1) Strengthen the prior on “lambda”
\mathcal{N}(-1,10) is pretty weak, and as I understand it non-linear models need extra attention to the prior specification in order to converge. How you go about this might be a bit more challenging. It’s clear how to proceed if, say, lambda = 10
is biologically unreasonable in your study system. But if those extreme values are plausible, others would have to weigh in.

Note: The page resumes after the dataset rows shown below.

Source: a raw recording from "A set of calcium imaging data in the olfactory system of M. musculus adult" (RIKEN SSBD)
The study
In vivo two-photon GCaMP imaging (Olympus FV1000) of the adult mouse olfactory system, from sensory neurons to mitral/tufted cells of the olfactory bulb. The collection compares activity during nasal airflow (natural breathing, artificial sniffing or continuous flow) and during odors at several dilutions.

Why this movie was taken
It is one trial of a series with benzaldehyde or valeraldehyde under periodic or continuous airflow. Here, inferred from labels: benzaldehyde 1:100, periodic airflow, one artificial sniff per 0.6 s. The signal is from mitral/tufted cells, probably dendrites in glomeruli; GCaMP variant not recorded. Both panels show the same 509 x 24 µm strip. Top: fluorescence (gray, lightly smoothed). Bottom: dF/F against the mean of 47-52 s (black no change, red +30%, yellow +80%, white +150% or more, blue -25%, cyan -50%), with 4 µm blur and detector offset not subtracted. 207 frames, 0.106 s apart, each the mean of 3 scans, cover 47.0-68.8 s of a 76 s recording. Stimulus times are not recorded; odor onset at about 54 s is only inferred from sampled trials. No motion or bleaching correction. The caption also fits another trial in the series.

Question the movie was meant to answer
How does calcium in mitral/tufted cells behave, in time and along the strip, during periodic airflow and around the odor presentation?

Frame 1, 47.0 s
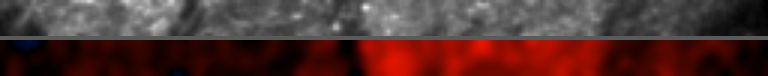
Mitral and tufted cells, the output neurons of the olfactory bulb, each send a primary dendrite into a glomerulus, where it meets axons of sensory neurons expressing one odorant receptor. Sensory glutamate, amplified by dendritic coupling and restrained by periglomerular inhibition, depolarises the tuft. Calcium then enters, probably through voltage-gated channels and NMDA receptors, and brightens GCaMP. Many sensory neurons are known also to respond to airflow pressure, so sniffing itself can drive glomeruli without odor: in rodents, about half of glomeruli receive airflow-evoked sensory input (reviewed in PMC13116878). This trial should show how that airflow rhythm, one sniff per 0.6 s, coexists with a response to what is probably benzaldehyde.

Odor is presumably still absent, yet calcium is already uneven. A stretch of about 160 µm in the middle-right of the strip stands roughly 15-27% above its own 47-52 s mean, while its neighbours are near theirs or only slightly raised. Its abrupt border coincides with a dark gap in the neuropil, as expected if dendrites in one or two glomeruli share an input their neighbours lack. Because the reference includes this moment, the excess means activity is fluctuating. It may be the peak of a sniff-locked response, spontaneous bursting or a decaying earlier event; one frame cannot tell.

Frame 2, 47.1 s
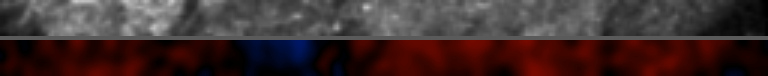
The raised middle-right stretch loses much of its excess within about 0.1 s, dropping to roughly 5-15% above its mean. If this is calcium, the dendrites there were ending a brief response: entry stops as sensory drive wanes, and pumps and buffers clear the ion. That makes a slowly decaying earlier event less likely, but a sniff-locked peak and a spontaneous burst both remain possible until the rhythm can be seen.

The tissue shifts sideways by no more than about 0.3 µm during the fall, and puncta near the gap dim in place along with the dendrites around them. Falling calcium in labelled processes therefore explains the change better than movement, although depth cannot be checked. Across the gap, a stretch about 40 µm long dips slightly below its mean while tissue on either side stays near or modestly above its own. This could be a glomerulus in a different phase, or local inhibition, but one dip could equally be noise.

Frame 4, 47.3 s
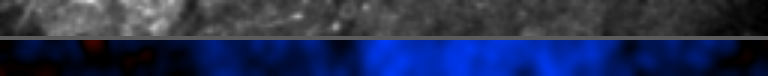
The middle-right dendrites swing from calcium excess to deficit, falling from about 10% above their mean to about 20% below it within 0.2 s. The drop extends across nearly the whole 160 µm, as expected if tufts sharing one input lose that drive together. Inhibition by periglomerular cells may hasten it, but calcium cannot show this.

Together with the opening high, peak to deficit took about 0.3 s, half the imposed 0.6 s sniff period. That favours airflow-locked activity, but a rise on schedule is still needed.

Across the gap, the dip seen earlier widens to about 90 µm and lasts, at roughly 8-10% below the mean, so noise is now unlikely. Tissue there fell about 0.1 s earlier, perhaps a different sniff phase. The dim neuropil beyond the middle-right stretch also drops, to about 8% below, whereas the far-left neuropil only returns close to its mean, so the fall is not global. Thin bright processes near the gap stand out as the neuropil around them dims, without moving sideways.

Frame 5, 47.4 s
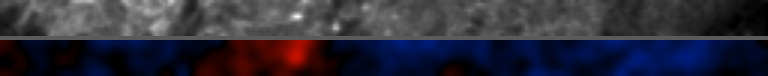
Mitral/tufted dendrites across the gap switch from calcium deficit to excess within about 0.1 s, and the middle-right ones begin to recover. Over most of its length, the stretch that was 8-10% below its mean now averages about 9% above it, reaching 20% or more at its brightest point, while the middle-right tufts climb from about 20% below to 5% below. Renewed sensory drive would explain this: glutamate depolarises the tufts, calcium enters, and GCaMP brightens faster than it usually dims.

The stretch across the gap also fell first, so its earlier rise supports a real phase difference, probably from glomerulus-specific latency to airflow. This supplies the upswing needed for airflow locking, but not yet a repeat. A 0.6 s rhythm predicts a middle-right peak near 47.6 s.

Neuropil at both ends shows no matching rise. The strongest increase surrounds a punctum that brightens in place together with the dendrites around it. In a sister trial with continuous airflow the same punctum stays steadily dim, so its flash here is probably calcium in a strongly active process rather than a focal shift.

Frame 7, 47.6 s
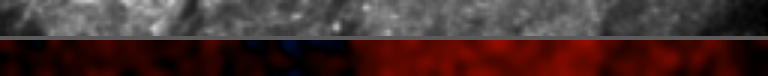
The middle-right tufts refill with calcium on the schedule predicted for airflow locking. They jump from about 5% below their mean to about 15% above it within 0.1 s, then hold near 12% across almost all 160 µm. That approaches the opening high, 0.6 s earlier. The shared rise and abrupt border suggest a common burst of sensory glutamate, probably with dendritic coupling keeping the tufts together. This weakens the idea of an isolated spontaneous burst, though one cycle is still little proof.

The dendrites across the gap, which led, are already back near their mean. The dim neuropil beyond the far edge of the middle-right stretch follows about 0.1 s late, reaching roughly 8%. This stepwise order supports staggered glomerular latencies, perhaps set by receptor type or local inhibition. Far-left tissue rises only slightly.

Breathing movement could also be periodic, but the tissue here stays in place to within about 0.3 µm while the middle-right tufts brighten broadly, favouring calcium.

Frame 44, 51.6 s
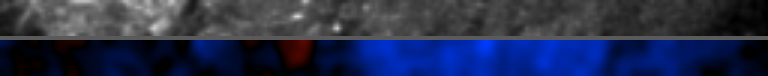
The mitral/tufted tufts are still cycling with the airflow, about seven sniffs later and presumably before odor. In the latest cycle the middle-right tufts climb from about 20% below their mean to 15% above it, then return to a similar low in about 0.6 s. That repeat matches the imposed period and the earlier swing. In a sister trial with continuous airflow the same tufts show no such rhythm, so airflow locking is now far more likely than spontaneous bursting or breathing movement. The similar amplitude suggests sensory drive has not obviously adapted. Because the mean includes the peaks, the earlier "deficit" is best read as the floor between sniffs, not evidence of inhibition.

The order also repeats: dendrites across the gap rise and fall about 0.1 s before the middle-right tufts, and one punctum there brightens again with them. Far-left neuropil is weakly modulated and later, not unresponsive. Stable latencies probably reflect differences in sensory input or local inhibition.

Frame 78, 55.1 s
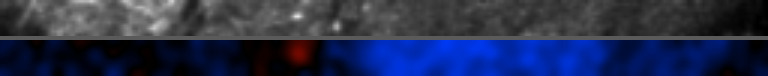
The mitral/tufted dendrites are still following the airflow, with no clear added odor response about 1 s after the inferred onset. In the latest 0.6 s cycle the middle-right tufts rise from about 22% below their reference mean to about 13% above it within 0.2 s, then fall back to about 19% below. That peak is no larger, perhaps slightly smaller, than before, though coarse sampling of each sniff could account for the difference.

The sequence is now clearer: dendrites across the gap peak first, the middle-right tufts about 0.1 s later, then the dim neuropil beyond them, and last the far-left neuropil, about 7% above its mean as its leading neighbours already drop. Such staggering argues against one rigid movement causing it all, and probably reflects glomerulus-specific input timing or inhibition.

Odor may not yet have arrived, these receptors may bind it poorly, or airflow drive may mask a weak response.

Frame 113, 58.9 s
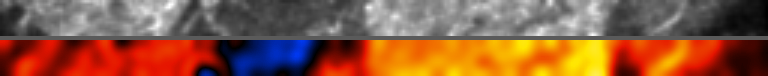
Odor has probably reached the sensory neurons, and mitral/tufted tufts along most of the strip respond abruptly. From 55.8 s, within about 0.2 s, the middle-right tufts jump from 18% below their reference mean to about 105% above and the far-left neuropil to nearly 60%, while the neuropil beyond peaks at about 125% 0.2 s later. This first burst is the largest. Later middle-right bursts reach 60-80%, still once per 0.6 s sniff, and fall back to near the mean between sniffs, a higher floor than before. Far-left neuropil stays raised, cycling between about 20% and 50%, so odor deepens its modulation as well as its tonic level.

The neuropil beyond now peaks about 0.3 s after the middle-right tufts, not 0.1 s. The middle-right tufts have kept their own phase, so the delay belongs to the neuropil beyond, perhaps because odor drive there is slower than airflow drive.

Across the gap, only the far edge is clearly excited, briefly. From the second odor sniff a core of about 40 µm stays 8-20% down, its ripple cut to about a third and no longer leading. Lateral inhibition could do this, but in other mouse work suppressed tufts nearly always also received less glutamate (PMC8059884), so odor may reduce their sensory input. A sideways jerk of 1-2 µm near 58.9 s is too brief to explain these lasting changes.

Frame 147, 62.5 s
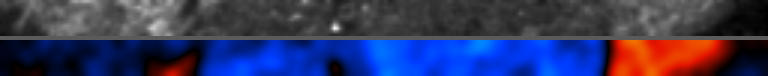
The probable odor response has ended, and most mitral/tufted tufts have gone from excitation to a quiet, lowered state. Middle-right bursts kept reaching about 75% once per sniff until 61.4 s, while far-left peaks shrank below 40%. From about 61.7 s both lose their excitation: the next middle-right burst fails, its tufts sink to 30% below their mean by 62.2 s, under even the pre-odor floor, and far-left neuropil falls just below its mean. The shared stop, about 5.9 s after the shared start, suggests odor was switched off.

The airflow rhythm is also reduced to about a quarter of its pre-odor size in the middle-right tufts and across the gap, and is weaker still far left, so the loss is widespread. The neuropil beyond is the exception: it gives one larger, longer peak of about 97% at 61.8 s, falls to 22%, and rebounds to nearly 60%. Its bursts trailed the others, so a last delayed odor volley, or release from inhibition, may drive it.

Adaptation of strongly driven sensory neurons could silence the middle-right tufts; in mice, prolonged odor reduces glomerular responses mainly at the periphery (PMC4585128). The stretch across the gap, now 20-26% down, was hardly excited, so wider inhibition or suppressed input is also plausible. Bleaching alone could not produce so abrupt a drop.

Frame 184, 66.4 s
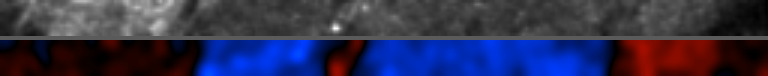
The middle-right mitral/tufted tufts are regaining their airflow rhythm sniff by sniff, so their near-silence was reversible. Their modulation grows from about a quarter to well over half of its pre-odor size. In the latest sniff they rise from 25% below their reference mean to just under it within about 0.3 s, then fall to roughly 20% below. The floor is close to its pre-odor level, but the peak misses the earlier +15%, so recovery is partial. This fits sensory neurons emerging from adaptation or depolarisation block, or fading inhibition; bleaching alone cannot explain a deficit that eases.

The neuropil beyond decays from about 60% to 15% above its mean, probably as odor drive fades. Its bumps at 62.6 and 63.2 s came within 0.1 s of the small middle-right peaks, close to the pre-odor order, so the odor-shifted timing ended with the odor response. Only a ripple of about 3% remains at the end, lowest around the middle-right peak. Far-left neuropil dips to about 10% below its mean near 63.5 s and returns to it.

Across the gap, dendrites still fall to about 20% below their mean but now rise each sniff to about 10% below, again about 0.1 s before the middle-right tufts. Their old lead has returned at reduced strength, and puncta reappear with it, as expected if they are active processes.

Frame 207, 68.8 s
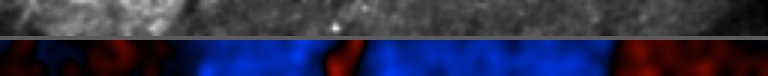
The middle-right mitral/tufted tufts have regained nearly their full pre-odor airflow swing. Their peaks climb over successive sniffs from about 3% to 14% above the reference mean; in the last sniff they rise from about 24% below to that peak within 0.2 s, then fall to 16% below. Their average still lies 7-8% under the reference, so recovery is not quite complete. Sensory drive has therefore largely returned, favouring reversible adaptation, depolarisation block or inhibition as the cause of the silence. The growing peaks also make bleaching a minor factor here.

Across the gap, dendrites again lead by about 0.1 s, with their modulation about two thirds of the pre-odor size. They reach only about their mean, with a bright punctum higher, so lingering inhibition or weaker input is probable. A slow sideways drift of about half a micrometre since the odor period may contribute to the brightness at the gap itself. Far-left neuropil is again weakly modulated and late.

The neuropil beyond the middle-right tufts has lost most of its odor excess, down to about 2-13% above its mean. Its remaining ripple of about 3% is lowest at or just after their peak and highest as they fall. This weak opposite-phase ripple may be residual odor drive or local inhibition, but it is too small to show that the odor-period timing persists.

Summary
Sensory axons release glutamate onto mitral/tufted tufts in glomeruli. The tufts depolarise, calcium enters, and GCaMP reports it. From 47.0 to 55.7 s airflow alone drove the system. The middle-right tufts cycled every 0.6 s between about -20% and +15%, dendrites across the gap led by about 0.1 s, the neuropil beyond followed by about 0.1 s, and far-left neuropil was weakly modulated and late.

At 55.8 s the probable odor response began abruptly. On the first sniff the middle-right tufts reached about 105%, far-left neuropil nearly 60% and the neuropil beyond about 125%. The middle-right tufts then burst to 60-80% once per sniff, far-left neuropil stayed raised with slowly shrinking peaks, and the core of the stretch across the gap was suppressed by 8-20%. From about 61.7 s the excitation stopped, except for a last 97% peak in the neuropil beyond. The middle-right tufts fell to -30% and the airflow rhythm almost vanished there, across the gap and far left. It recovered gradually, partly by 66.4 s and nearly fully in the middle-right tufts by 68.8 s.

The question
The movie answers most of it. Calcium follows the airflow with region-specific strength and timing: the same strip has no such rhythm before odor in a sister trial with continuous airflow, and sniff-locked sideways movement is negligible outside the gap. The probable odor adds a strong first burst, then repeated bursts, sustained elevation or suppression depending on region (55.8-61.7 s). After-effects include a widespread loss of rhythm and slow recovery. A repeat benzaldehyde trial shows the same sequence, and all four trials compared respond for about 6 s, so attribution to odor is strong but still inferred: stimulus times and a no-odor control are missing. Changes in depth cannot be excluded, the tissue jerked briefly near 58.9 s and drifted about half a micrometre, and regions are only presumed glomeruli.

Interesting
1. Airflow and odor sensitivity dissociate. Far-left neuropil follows airflow by only 4-5%, but under the probable odor it rises by some 30-40% on average with about 12% modulation. Its receptors may bind odor well yet transmit airflow weakly. Conversely, under continuous airflow the middle-right tufts keep the strong first odor burst but then show only small pulses, so their repeated large bursts seem to need airflow pulses together with odor. Sure of the pattern, not the cause. Test: compare odor-free flow rates and odor dilutions while imaging sensory axons in the same glomeruli.

2. The neuropil beyond the middle-right tufts slips from about 0.1 to 0.3 s behind them during the probable odor, while their own phase does not move. Just after odor it returns to near its old order, and only a weak opposite-phase ripple remains late in this trial; a repeat trial shows the same odor-period delay and normal timing afterwards. Odor may engage slower receptor input or change local inhibition. Fairly sure of the delay; 0.1 s sampling is coarse. Test: faster imaging over repeated trials and sniff rates.

3. The airflow rhythm nearly disappears after odor, both in the strongly excited middle-right tufts and in the suppressed stretch across the gap. Sensory adaptation or depolarisation block fits the first; the second suggests wider inhibition or reduced sensory input. In other mouse work suppressed tufts usually received less glutamate (PMC8059884). In a sister valeraldehyde trial the stretch across the gap keeps its rhythm after odor, so the effect depends on odor. Sure of the loss, unsure of the mechanism. Test: image glutamate or sensory axons together with tufts; block GABA receptors locally.

2) Rescale model parameters
From another post, @paul.buerkner recommends:
Putting the two together, I come to:
fit_lactin <- brm(
bf(growthrate ~ exp(rho*temperature) - exp(rho*TmaxSC*10 - (TmaxSC*10-temperature)/delta) + lambdaSC/10,
rho ~ 1,
TmaxSC ~ 1,
delta ~ 1,
lambdaSC ~ 1,
nl = TRUE),
data = ryandata, family = gaussian(),
prior = c(
prior(normal(0.1,10), nlpar = "rho"),
prior(normal(4.2,1.0), nlpar = "TmaxSC", lb = 0.1, ub = 5.0),
prior(normal(7,10), nlpar = "delta"),
prior(normal(-10,2), nlpar = "lambdaSC")
),
warmup = 5000, iter = 10000, chains = 2, cores = 2,
control = list(adapt_delta = 0.95)
)
You can see that I’ve just multiplied Tmax
and divided lambda
—both in the model formula and in the priors—to bring them onto a similar order of magnitude as the other parameters. I append “SC” as a suffix to remind myself that the posteriors for these parameters need to be back-transformed. Although it’s a bit harder to see because of this scaling, I’ve also dramatically narrowed the prior on lambda
. This fits reasonably quickly and gives the following:
Population-Level Effects:
Estimate Est.Error l-95% CI
rho_Intercept 0.08 0.01 0.07
TmaxSC_Intercept 4.38 0.01 4.35
delta_Intercept 7.07 0.56 5.94
lambdaSC_Intercept -9.52 0.62 -10.52
u-95% CI Eff.Sample Rhat
rho_Intercept 0.09 1902 1.00
TmaxSC_Intercept 4.40 3831 1.00
delta_Intercept 8.03 2010 1.00
lambdaSC_Intercept -8.01 2593 1.00
Family Specific Parameters:
Estimate Est.Error l-95% CI u-95% CI
sigma 0.17 0.02 0.14 0.22
Eff.Sample Rhat
sigma 4260 1.00
These correspond (after backtransforming the “SC” parameters) quite nicely to the estimates from nls
:
Parameters:
Estimate Std. Error t value Pr(>|t|)
rho 0.073298 0.006612 11.086 2.57e-13 ***
Tmax 43.789369 0.148651 294.579 < 2e-16 ***
delta 6.928933 0.858966 8.067 1.13e-09 ***
lambda -0.980015 0.044927 -21.813 < 2e-16 ***
I hope this helps in your case, but so far these “tricks” haven’t gotten me out of my issue. I would also be keen to learn about the strategies for re-parameterization. I also haven’t been able to find specific, practical suggestions on this front. Perhaps these strategies could help you make use of weaker priors that you may have to use when fitting other data to this model.